Nessun uomo che non sia rimasto senza dormire da Samhain al tempo di Imbolc, da Imbolc ai fuochi di Beltain e da Beltain al momento del raccolto di Lughnasadh, e da allora a Samhain, può andare là.

Questo ciclo è forse l’aspetto più interessante dell’approccio celtico al tempo ed è, certamente, quello che possiamo più facilmente seguire al giorno d’oggi.

Nel nostro tempo, la maggior parte di noi ha perso il contatto con i cicli delle stagioni e le feste occidentali che celebriamo sono sempre più un periodo ed un motivo per dedicarci allo shopping ed ai consumi, piuttosto che per riflettere sul trascorrere del tempo, sui cambiamenti, sulle trasformazioni. Così, osservando e partecipando alle feste celtiche (ma non solo, in generale, tutte le ricorrenze tradizionali che abbiamo ereditato dall’antichità) siamo in grado di riscoprire e riappropriarci di un senso del ritmo e della continuità alla nostra vita e del fluire del mondo.

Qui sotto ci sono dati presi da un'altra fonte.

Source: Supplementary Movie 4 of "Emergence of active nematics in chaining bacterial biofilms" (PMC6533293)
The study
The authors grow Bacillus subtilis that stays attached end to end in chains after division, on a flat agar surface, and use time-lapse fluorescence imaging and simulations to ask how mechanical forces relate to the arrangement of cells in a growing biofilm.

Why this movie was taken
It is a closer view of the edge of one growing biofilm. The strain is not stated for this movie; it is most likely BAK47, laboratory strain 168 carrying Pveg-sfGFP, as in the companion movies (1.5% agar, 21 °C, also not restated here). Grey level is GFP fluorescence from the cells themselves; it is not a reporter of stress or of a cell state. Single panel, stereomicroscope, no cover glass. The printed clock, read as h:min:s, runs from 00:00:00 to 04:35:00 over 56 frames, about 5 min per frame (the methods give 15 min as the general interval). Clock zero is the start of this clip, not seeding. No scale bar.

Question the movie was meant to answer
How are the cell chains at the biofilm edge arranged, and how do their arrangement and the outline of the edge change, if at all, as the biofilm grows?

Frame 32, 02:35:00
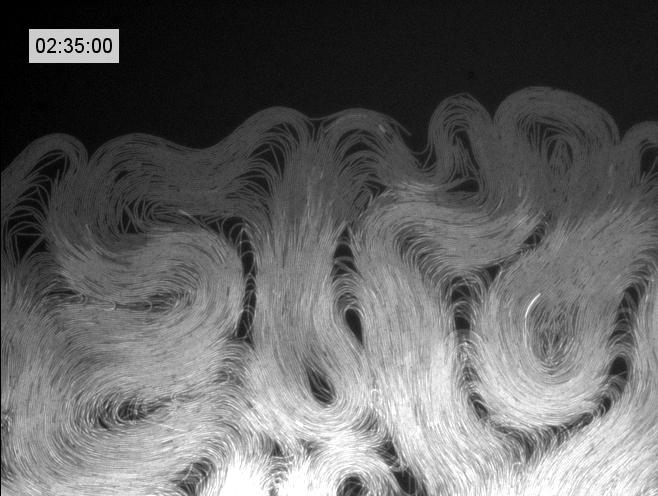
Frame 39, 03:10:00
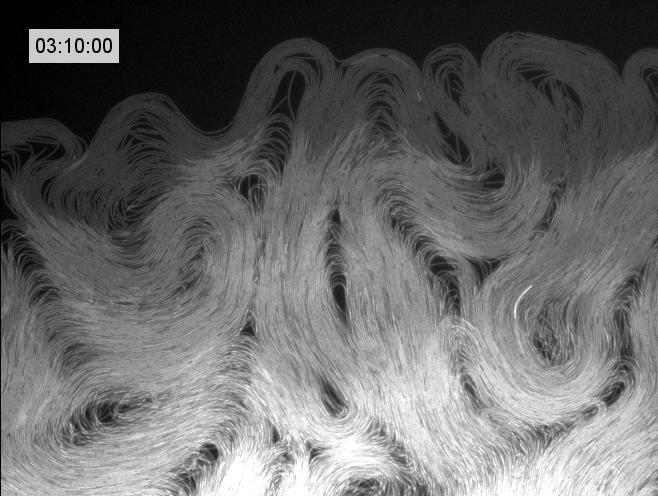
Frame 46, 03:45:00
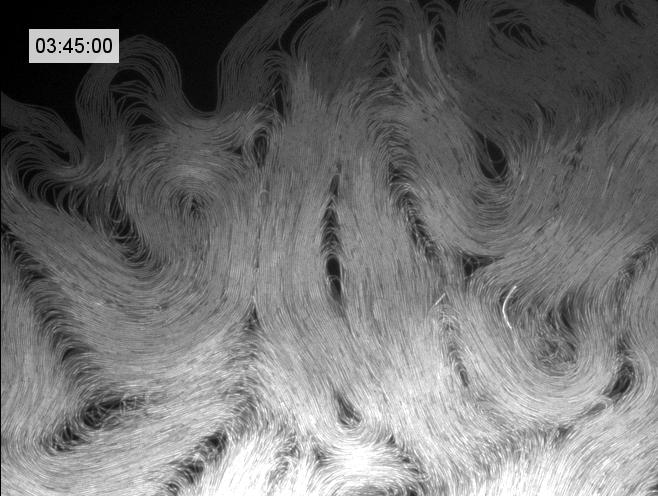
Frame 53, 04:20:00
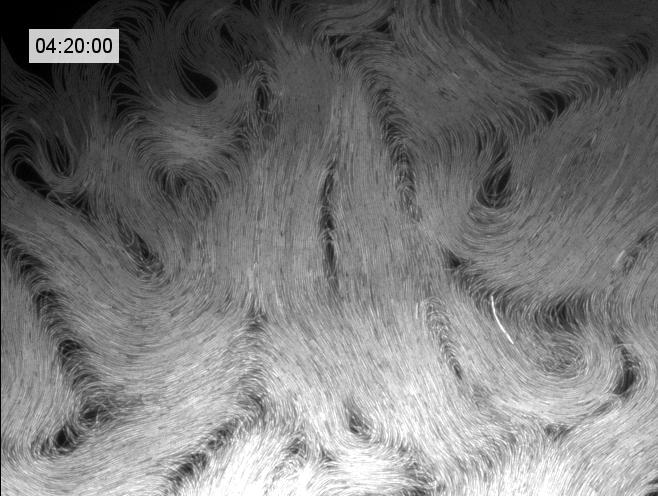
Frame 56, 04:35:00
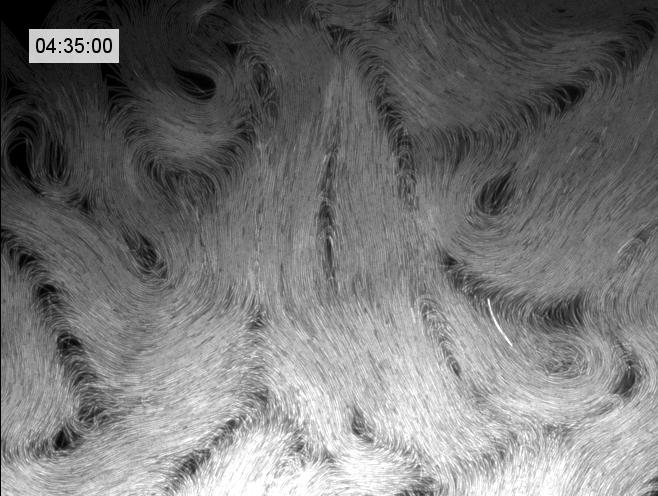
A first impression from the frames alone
Hairpin-capped pockets travel head-first in opposite directions while a neighbouring three-sided pocket barely moves. Seen: chains wrap the teardrop in a U with its rounded head facing inward, and the teardrop moves inward. Chains cap the oval pocket with a hairpin facing outward, and it moves outward. The triangular pocket, where three bundles meet, starts at about the oval's height but shifts far less; by eye the teardrop moves roughly three times as far as the triangle. Established: in extensile active nematics, +1/2 defects move toward their rounded head and -1/2 defects do not self-propel. Inference: the pockets may be empty defect cores and the growing chains may behave like an extensile nematic even after incorporation into the interior. Opposite motion within one field excludes uniform drift alone. It does not exclude growth of the bundle between the two hairpins simply pushing them apart.

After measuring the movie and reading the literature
Round-headed pockets in bacterial mats move head-first
In one movie of a growing mat of bacterial chains, 19 of 21 bends wrapped around a gap or seam moved toward their rounded side faster than the material around them, while three-sided junctions moved less relative to theirs; the source paper already reports the main contrast.

A biofilm of chained B. subtilis spreads as folded bundles. Where a bundle bends into a U a dark pocket can open inside the bend; where three bundles meet the pocket is three-sided. The first reader claimed that U-capped pockets move toward their rounded end while a neighbouring three-sided one hardly moves.

What counts against it comes first. The oval is not one hole: voids merge near frame 40 and the director field stops registering it after frame 37. The slow triangle is not typical: in the image, the two defect charges do not differ detectably in speed (5.69 vs 4.95 px/frame, p = 0.32). Of six inward-headed +1/2 tracks only three moved net inward, four relative to surroundings. Flow-relative motion was tested in one movie.

The pixels nevertheless agree for the named pockets. Between frames 29 and 56 the teardrop moved about 64 px inward and rightward, the oval about 93 px outward, the triangle 16-23 px. No frames repeat.

I then ran the check the reader asked for. Winding number gives the teardrop and oval +1/2 and the triangle -1/2. All 21 tracked +1/2 defects moved head-first, 19 of 21 after subtracting the mean velocity of material 30-60 px away, and 18/21, 18/19 and 15/16 with three other rings. Away from defects the equivalent flow signal is 0.31 against 1.71 px/frame at +1/2 cores. Relative to surroundings +1/2 defects are faster than -1/2 (2.90 vs 1.53, p = 0.0006). In frames 17-23 the teardrop moved 2.9 px/frame inward while material 40-70 px away moved 3.0 outward.

At the core, material moves with the defect, so the reader's refuter is met at the smallest scale only; theory expects a +1/2 to ride its own flow. The cause is untested. A growing bundle pushing the two hairpins apart is not excluded and is probably the mechanism: the heads separate with a mean e-fold of 165 min against 150 min for GFP growth, but the rate varies from 118 to 280 min.

Movies 2 and 3 give head-first counts of 34/45 and 78/96, but inward-headed tracks are inconclusive (7/10, 17/32), and Movie 3 shows no speed contrast.

The paper already states and plots the finding: motile +1/2, stationary -1/2, pushing by side chains, propagation directions and inward collisions. What I did not find there is motion measured against local material. The observation is real and the interpretation sound for this movie, but chiefly a restatement of the source.

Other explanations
(1) Growth of the bundle between the two hairpins pushes them apart. By inspection the same S-shaped bundle wraps both heads, and their separation rate is of the order of the growth rate, though not constant. Not excluded; I regard it as the microscopic form of the extensile account (the paper says growing side chains push the defect). About 75% as mechanism, untested. 
(2) Uniform drift or outward flow alone. Against: teardrop moves inward through outward-moving surroundings; 19/21 tracks head-first after ring subtraction. For: explains most lab-frame motion of outward-headed defects and the weak inward-headed results in Movies 2-3. Under 3% as a full explanation. 
(3) Pocket carried by local material. Met at the core (defect minus core flow only +0.54 +/- 0.24, 15/21), not met at 20-90 px. The first reader's refuter depends on scale. 
(4) Void merging or segmentation shift. Real for the oval after frame 40; cannot give the teardrop's path or the director-based tracks. About 10% of the effect, a guess. 
(5) Passive bending release or attraction of +1/2 to -1/2. Could contribute to the oval's loss after frame 37; not separately tested. About 15%.

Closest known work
Nearest: PMC6533293 (opened; the source). Same system and same claim, with speeds by charge and trajectories. Left as new: subtraction of local material flow, head-direction counts, and the lack of a lab-frame speed contrast in Movie 4 (p = 0.32) against its four-fold one. 
PMC8791053 (opened passages): theory that a +1/2 rides its own flow and a -1/2 does not self-propel, with substrate friction; no growing chains. 
PMC6180060 (opened passages): growing E. coli colony as active nematic, defect trajectories with polarity and outward bias; not chaining. 
PMC8963879 (opened passages): inward bacterial growth; focus on +1 asters. 
PMC11135144 (opened passages): swarming bacteria, self-propelling +1/2; motile cells.

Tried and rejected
Stage-drift correction from agar texture and dust: signal too weak. First seeds for oval and triangle missed by the sheet header; corrected in a check. Drift or outward flow as full explanation: rejected. Precise growth-rate match: rejected, piecewise e-fold 118-280 min. My earlier statement that three-sided gaps mostly go where surrounding material goes: narrowed, because the triangle itself lags its surroundings. My earlier idea that 'stationary' describes the slow centre: dropped, since -1/2 defects deeper than 100 px still move at 4.62 px/frame. Inward-headed repetition in Movies 2 and 3: not established. Searches for chained B. subtilis defects or voids at +1/2 cores returned only the source as directly relevant.

Rievocare le nostre origini, ricercare le nostre radici, riscoprire il piacere e la positività di riarmonizzarci con la natura, con il mondo che ci circonda sono un modo per non lasciarci travolgere dalla frenesia, dall’ansia, dalla sindrome del coniglio bianco che ci hanno imposto l’epoca Moderna e Postmoderna.

Il capodanno celtico, come la festa di Halloween, o la cristiana commemorazione dei morti e dei santi, possono essere un’occasione per tutti noi, per recuperare una dimensione più umana del nostro tempo, per tornare a gustare il piacere della lentezza (slow living), del tempo delle emozioni, della mente, dello spirito, della natura e non quello incalzante e stressante scandito dagli orologi.

L’augurio, dunque, per questo inizio delle ricorrenze che andremo a celebrare  nei prossimi giorni è proprio che ciascuno di noi riesca a ritagliarsi un po’ di tempo da dedicare a se stesso, a guardarsi dentro, almeno per una volta, a “vivere” e non lasciarsi viviere.